__Exercise directions__.
I'd ask you to write out the lines below exactly, with no images.

__Data__.
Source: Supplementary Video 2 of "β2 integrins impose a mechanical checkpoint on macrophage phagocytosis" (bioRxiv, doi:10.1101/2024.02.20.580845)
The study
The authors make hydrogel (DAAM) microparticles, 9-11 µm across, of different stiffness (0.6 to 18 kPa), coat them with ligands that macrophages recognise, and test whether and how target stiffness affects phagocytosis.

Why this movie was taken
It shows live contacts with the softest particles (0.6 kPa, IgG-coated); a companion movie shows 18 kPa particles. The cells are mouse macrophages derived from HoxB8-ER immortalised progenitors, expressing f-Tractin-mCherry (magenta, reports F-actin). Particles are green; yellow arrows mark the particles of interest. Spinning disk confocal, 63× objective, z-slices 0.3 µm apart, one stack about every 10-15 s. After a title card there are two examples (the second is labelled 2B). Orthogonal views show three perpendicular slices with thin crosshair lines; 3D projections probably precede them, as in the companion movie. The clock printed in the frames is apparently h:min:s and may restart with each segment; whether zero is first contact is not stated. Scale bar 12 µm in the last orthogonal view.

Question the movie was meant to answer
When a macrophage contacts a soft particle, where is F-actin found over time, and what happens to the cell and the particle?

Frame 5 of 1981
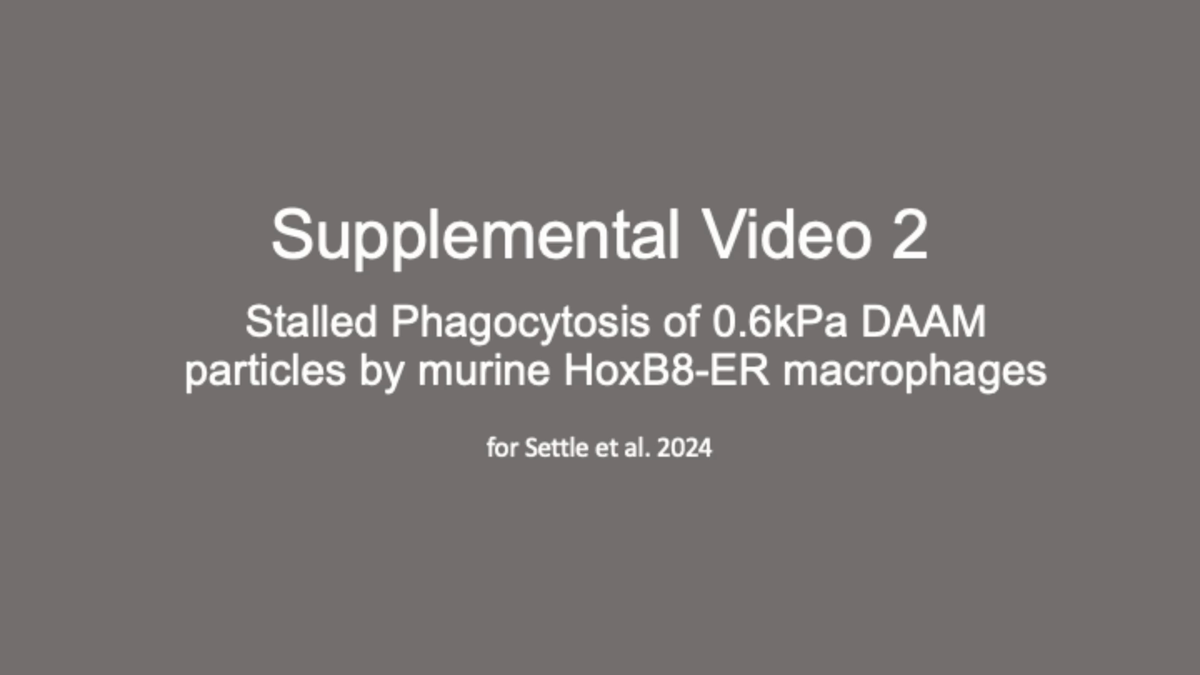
A macrophage eats an IgG-coated target by engaging it with Fcγ receptors, whose Syk and PI3K signalling drives Rho-family GTPases and Arp2/3 to polymerise branched actin beneath the membrane. In other work, this actin pushes a phagocytic cup up around the target as fresh receptors bind at its rim; actin then clears from the base, and the rim closes to seal a phagosome. A 9-11 µm particle is close to the size of the cell itself, so engulfing it demands much membrane and sustained force.

Here the ligand and size are those of an ordinary target, but the hydrogel is very compliant at 0.6 kPa. Receptors and adhesions pulling on it should meet little resistance, which could weaken mechanosensitive feedback, probably through integrins, and leave the cup unable to advance. f-Tractin-mCherry will show whether F-actin travels as a ring around the particle, stays at the contact, or disperses, and whether the soft particle is squeezed or dented.

No macrophage or particle is visible yet, only a title card. Its words "Stalled Phagocytosis" give the authors' reading, that uptake begins but does not finish; the coming frames must show where it stops and what actin does there.

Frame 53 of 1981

__Problem solution__.
Source: Supplementary Video 2 of "β2 integrins impose a mechanical checkpoint on macrophage phagocytosis" (bioRxiv, doi:10.1101/2024.02.20.580845)
The study
The authors make hydrogel (DAAM) microparticles, 9-11 µm across, of different stiffness (0.6 to 18 kPa), coat them with ligands that macrophages recognise, and test whether and how target stiffness affects phagocytosis.

Why this movie was taken
It shows live contacts with the softest particles (0.6 kPa, IgG-coated); a companion movie shows 18 kPa particles. The cells are mouse macrophages derived from HoxB8-ER immortalised progenitors, expressing f-Tractin-mCherry (magenta, reports F-actin). Particles are green; yellow arrows mark the particles of interest. Spinning disk confocal, 63× objective, z-slices 0.3 µm apart, one stack about every 10-15 s. After a title card there are two examples (the second is labelled 2B). Orthogonal views show three perpendicular slices with thin crosshair lines; 3D projections probably precede them, as in the companion movie. The clock printed in the frames is apparently h:min:s and may restart with each segment; whether zero is first contact is not stated. Scale bar 12 µm in the last orthogonal view.

Question the movie was meant to answer
When a macrophage contacts a soft particle, where is F-actin found over time, and what happens to the cell and the particle?

Frame 5 of 1981
A macrophage eats an IgG-coated target by engaging it with Fcγ receptors, whose Syk and PI3K signalling drives Rho-family GTPases and Arp2/3 to polymerise branched actin beneath the membrane. In other work, this actin pushes a phagocytic cup up around the target as fresh receptors bind at its rim; actin then clears from the base, and the rim closes to seal a phagosome. A 9-11 µm particle is close to the size of the cell itself, so engulfing it demands much membrane and sustained force.

Here the ligand and size are those of an ordinary target, but the hydrogel is very compliant at 0.6 kPa. Receptors and adhesions pulling on it should meet little resistance, which could weaken mechanosensitive feedback, probably through integrins, and leave the cup unable to advance. f-Tractin-mCherry will show whether F-actin travels as a ring around the particle, stays at the contact, or disperses, and whether the soft particle is squeezed or dented.

No macrophage or particle is visible yet, only a title card. Its words "Stalled Phagocytosis" give the authors' reading, that uptake begins but does not finish; the coming frames must show where it stops and what actin does there.

Frame 53 of 1981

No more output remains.